Pertanyaan itu menjadi sering didengar oleh saya ketika sudah diterima bekerja sebagai wartawan. Mulai dari hari pertama bekerja, hingga saat sekarang, beberapa teman suka menanyakan hal tersebut.

Jujur, saya suka bingung menanyakan. Sebab kalau ditanya saya doyan nulis, jawabannya mungkin tidak. Apakah ini merupakan bakat, saya sangat ragu untuk menyetujuinya.

Satu-satunya yang saya banggakan dari menulis, sebelum menjadi wartawan, hanyalah saat kelas 5 SD. Saat itu, saya mendapatkan nilai sempurna dalam TPB Bahasa Indonesia, untuk mengarang.

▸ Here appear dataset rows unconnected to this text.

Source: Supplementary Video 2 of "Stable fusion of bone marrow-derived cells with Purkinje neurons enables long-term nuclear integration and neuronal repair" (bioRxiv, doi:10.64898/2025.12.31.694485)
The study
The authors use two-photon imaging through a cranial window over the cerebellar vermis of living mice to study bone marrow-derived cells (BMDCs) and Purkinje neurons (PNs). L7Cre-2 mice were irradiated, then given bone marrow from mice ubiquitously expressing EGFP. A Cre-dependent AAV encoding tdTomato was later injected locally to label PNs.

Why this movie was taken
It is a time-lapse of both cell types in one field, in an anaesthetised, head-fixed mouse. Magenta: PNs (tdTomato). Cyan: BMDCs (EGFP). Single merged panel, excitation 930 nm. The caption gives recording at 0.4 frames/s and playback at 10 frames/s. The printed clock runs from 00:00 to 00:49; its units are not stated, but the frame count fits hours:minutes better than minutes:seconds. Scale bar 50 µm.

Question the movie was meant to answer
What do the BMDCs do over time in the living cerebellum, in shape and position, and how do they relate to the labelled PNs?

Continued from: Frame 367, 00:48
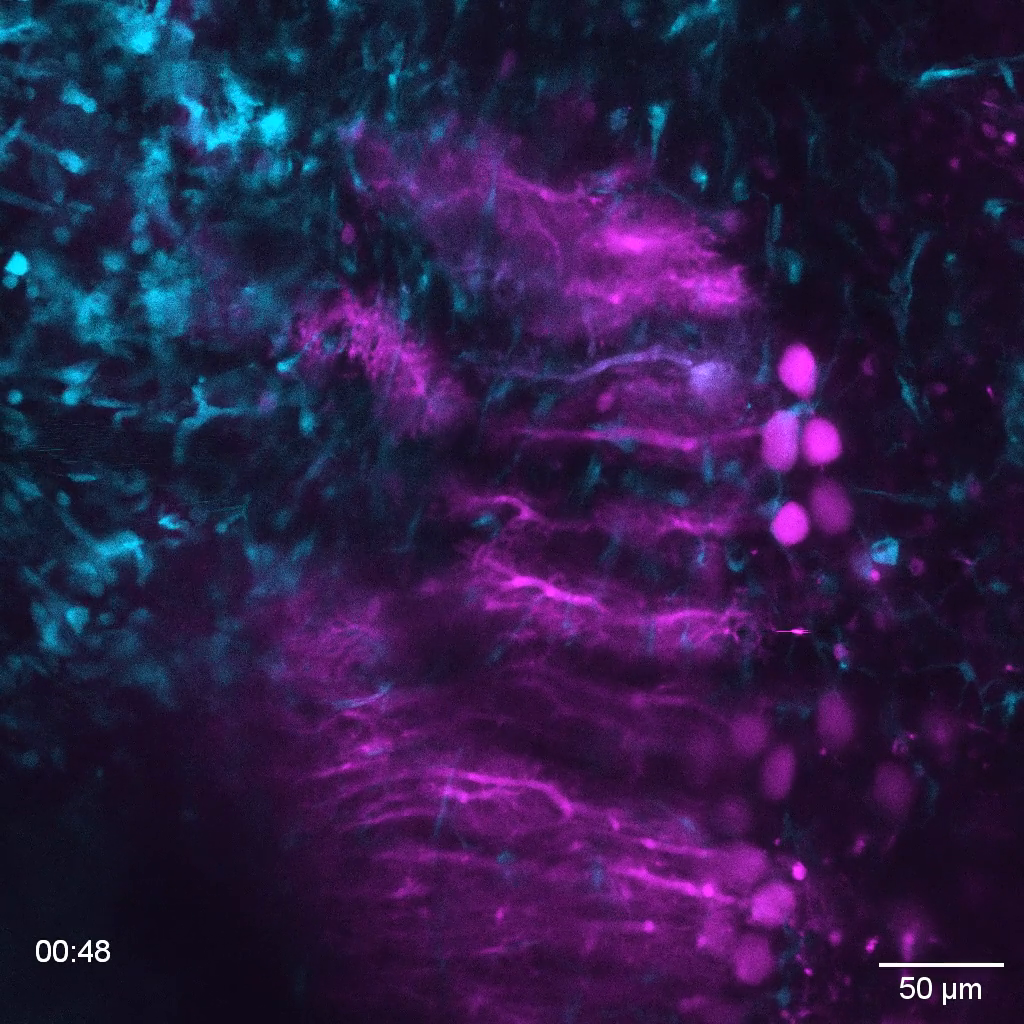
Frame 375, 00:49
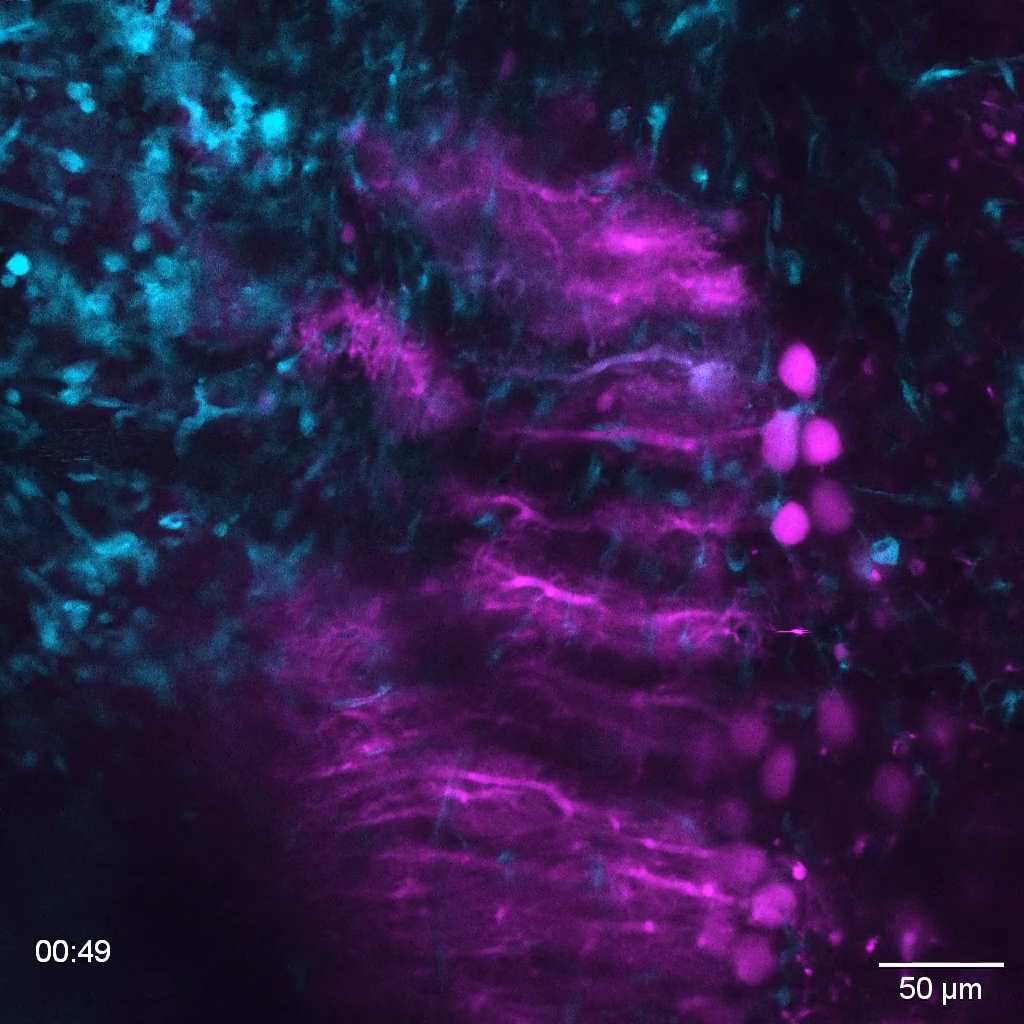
The donor-derived cells keep reshaping with almost no travel in this short last interval. The very bright cell at the outer edge of the crowded zone rounds up again while a small body beneath it becomes distinguishable, either a neighbour or a retracting part. Higher in the zone, an oblong BMDC gives way to two small round bodies. Contraction, overlapping cells or a depth shift could each explain this, and division is not shown.

Lower in that zone, an angular BMDC ends as a loop around a dark centre, resembling the ring-shaped BMDC behind the soma row, whose own ring is unchanged here. Those centres could be nuclei, vacuoles, enclosed material or a gap the cell wraps around, but uptake cannot be claimed.

The BMDC outside the dendritic tip pauses with its tail still pointing back to the dendrite, and the Y-shaped cell holds its place. The EGFP web in the gap between the upper somata is still there, without a compact cell inside the cleft below it. The double-labelled arbor and Purkinje somata are unchanged, so the recording ends with local BMDC activity but no visible neuronal response.

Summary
Purkinje neurons carry the cerebellar cortex's output, so their dendrites and somata form a stable scaffold. Marrow-derived cells, probably macrophages, microglia-like cells and other leukocytes, move around and through it. They crowd the zone beyond the dendrites, where rounded cells extend, contract and crawl: one covers about 34 µm from 00:03 to 00:15, another about 30 µm from 00:16 to 00:26, near 3 µm/min if the clock is hours:minutes. From about 00:26 most cells there reshape in place. Sparser, slimmer BMDCs also travel among the neurons. One squeezes out between upper Purkinje somata (00:00–00:07). Another strip of EGFP passes down the top soma, caps the middle one (00:23–00:28), and a body later threads the cleft between two somata (00:38–00:45). Two bodies move from or along the double-labelled arbor, and one migrates about 22 µm out of a dendritic tip after 00:29. Purkinje somata and main dendrites keep their shape; sideways drift totals only about 1 µm.

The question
The movie answers this well for shape and position, and partly for the relation to neurons. BMDCs remodel and some crawl at roughly 1–5 µm/min, in the crowded zone and also in the molecular and Purkinje layers, while others stay anchored, such as the Y-shaped cell and the ring-like BMDC. Several pass tightly along somata and dendrites and then leave, so the relation looks like transient patrolling; true contact is unproven in one plane. Cerebellar microglia in other mice likewise move their somata and can wrap Purkinje cells [PMC10198441]. No lasting accumulation, injury or fusion event is seen. Speeds depend on the clock: the file holds 125 different images, and hours:minutes gives one per 24 s. The caption's 0.4 frames/s would make the recording about 5 minutes and speeds over nine times higher, fast for macrophages.

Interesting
First, the double-labelled arbor and its soma-sized base are present from 00:00 to 00:49. Their EGFP rises with tdTomato about two to three times as steeply as in other Purkinje cells, which argues against bleed-through, and it persists after visiting BMDCs leave. An already fused neuron is plausible (moderate confidence; fusion is known from other work, PMC5954067). Z-stacks, nuclear counts and sex-mismatched marrow with Y-chromosome probes would test it. The EGFP on an upper-cluster soma differs: it stays mainly at margins beside BMDCs and waxes and wanes, so overlap explains it better than fusion.

Second, EGFP seems to pass around one upper soma, over its pole, under its lower end and up the cleft, between about 00:23 and 00:45. This may be one BMDC circling a neuron, or several in turn (low confidence for one cell). Volumetric imaging with sparse labelling would tell, and electron microscopy could show contact.

Third, slim BMDCs glide along straight paths among dendrites, and behind the somata a bright body shuttles 20–30 µm back and forth. Vessels or fibres may guide them (moderate for the pattern, low for the cause). Vessel labelling and markers (CD206, P2RY12, CD3) would test it.

Setelah itu, saya sama sekali tak pernah merasa suka menulis. Hingga kemudian menjadi wartawan saat ini.

Namun, kalau ditanya, “Gimana sih caranya supaya jago atau setidanya bisa nulis?”, saya dengan mudah akan menjawabnya.

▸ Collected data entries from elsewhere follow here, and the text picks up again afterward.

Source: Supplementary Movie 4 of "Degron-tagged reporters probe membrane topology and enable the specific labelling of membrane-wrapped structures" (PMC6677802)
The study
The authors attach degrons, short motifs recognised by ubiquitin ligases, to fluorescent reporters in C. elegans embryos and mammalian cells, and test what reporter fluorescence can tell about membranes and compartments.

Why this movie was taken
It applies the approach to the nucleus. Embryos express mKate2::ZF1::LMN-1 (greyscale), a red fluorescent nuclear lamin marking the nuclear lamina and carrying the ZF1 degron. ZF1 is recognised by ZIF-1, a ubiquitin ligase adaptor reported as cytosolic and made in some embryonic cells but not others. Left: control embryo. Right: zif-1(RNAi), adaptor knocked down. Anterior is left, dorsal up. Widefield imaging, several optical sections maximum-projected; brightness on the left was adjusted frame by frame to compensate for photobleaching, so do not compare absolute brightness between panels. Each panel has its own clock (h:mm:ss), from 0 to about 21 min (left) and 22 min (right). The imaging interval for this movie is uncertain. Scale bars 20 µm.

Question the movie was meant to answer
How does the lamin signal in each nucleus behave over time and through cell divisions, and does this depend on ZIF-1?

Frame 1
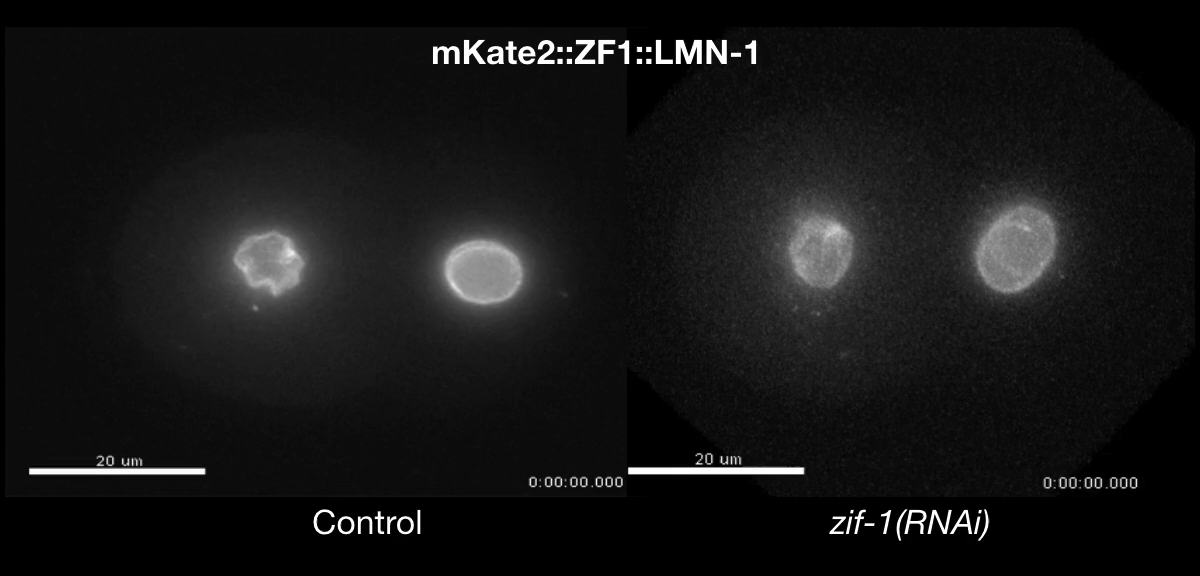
Each embryo is at the two-cell stage, with an anterior somatic cell, AB, and a posterior germline-lineage cell, P1. LMN-1, the worm's only lamin, forms a meshwork under the inner nuclear membrane, and here it outlines one nucleus per cell. In C. elegans, the envelope becomes permeable in mitosis and the lamina disassembles late compared with many animal cells, then rebuilds around the daughter chromosomes. ZIF-1 couples ZF1-tagged proteins to a ubiquitin ligase for proteasomal destruction, and earlier work places this activity in somatic cells. If the adaptor is cytosolic, an intact envelope should shield the lamin, and envelope breakdown should expose it. The experiment asks whether lamin returns to daughter nuclei after division, and whether any loss requires ZIF-1.

At time zero, AB and P1 both retain assembled lamina in both embryos, so there is no sign yet of selective loss. The control AB nucleus has a scalloped, buckled rim while P1's is smooth and round, which fits AB entering mitosis first, as it normally does; AB is probably in late prophase or prometaphase. The zif-1(RNAi) AB nucleus is smaller than P1's and shows a bright fold or indentation facing P1, perhaps at a slightly different mitotic stage. Chromosomes and spindles are unlabelled, so this staging rests on lamina shape.

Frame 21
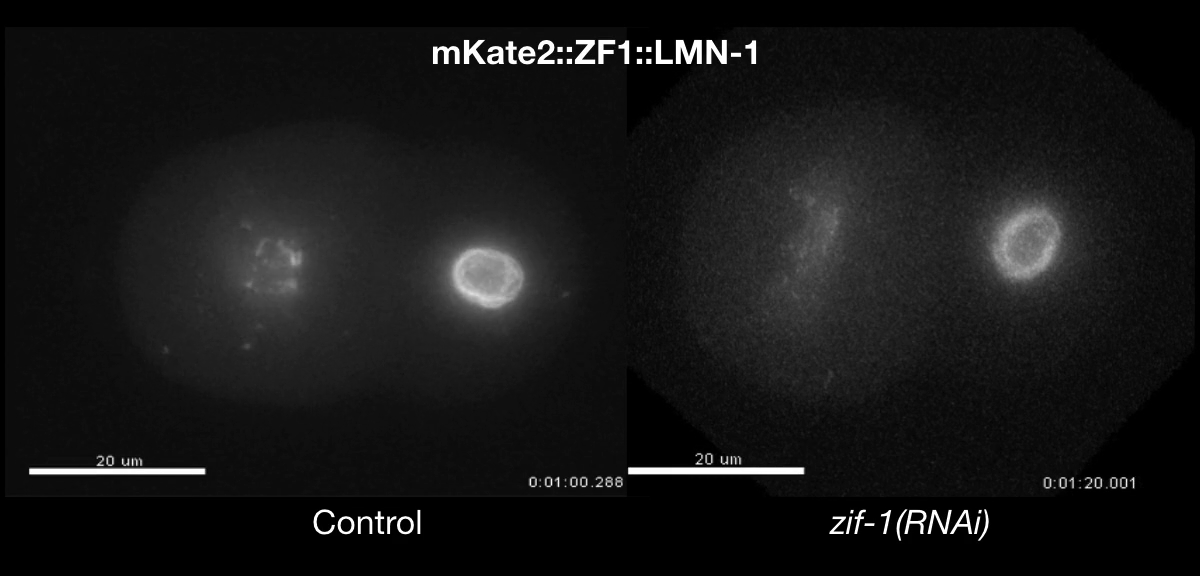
AB dismantles its lamina in both embryos, so this first loss is mitotic disassembly rather than ZIF-1-dependent destruction. The control AB nucleus shrinks within its scalloped rim until about 40 s, then by 1:00 the rim has broken into scattered remnants. The zif-1(RNAi) AB takes a different shape: its ends fade by about 40 s, leaving two side walls along a roughly dorsal-ventral axis, which collapse to a faint band and haze by 1:20. Spindle poles probably open those ends first. In the worm zygote, PLK-1 phosphorylates lamin directly to trigger its disassembly (PMC7544505), and microtubule forces may help tear the meshwork. Lamin probably disperses into the cytoplasm, where ZIF-1 could now reach it, but nothing here yet shows degradation.

P1 follows behind AB, the usual order. Its lamina stays continuous, but both P1 nuclei shrink and their rims thicken or wrinkle; in zif-1(RNAi) the interior dims relative to the rim. This suggests the P1 envelope is becoming permeable, letting the nucleus deflate and soluble lamin leak out before the meshwork comes apart.

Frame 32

Simpel menurut saya kalau sekadar untuk bisa menulis. Kuncinya adalah membaca.


Begini hubungannya… Seorang bayi, sebelum bisa berbicara, harus melalui proses mendengar. Karena bisa mendengar, bayi akan mulai berbicara dengan kata-kata yang pernah didengarnya.

Begitu pula dengan menulis. Seseorang baru bisa menulis jika sudah bisa membaca.

Dalam proses yang lebih kompleks, proses menulis – entah itu sebuah cerita atau karya ilmiah, pasti akan didahulukan dengan membaca. Membaca menjadi pintu pertama untuk bisa menulis.

Laiknya bayi yang tak bisa langsung lancar dalam melafalkan kata-kata yang didengarnya, kita pun tak bisa langsung lancar menulis. Butuh proses yang bergantung pada beberapa hal.

Namun, ada suatu hal yang bisa ditentukan oleh kita sendiri. Seorang bayi bakal cerewet kalo orang-orang di dekatnya menjejalinya dengan beragam kata.

Begitu juga dengan menulis. Semakin banyak kita membaca – tahu rangkaian kalimat yang menyusunnya atau paham mengenai alur penulisannya, akan semakin memperlancar proses menulis.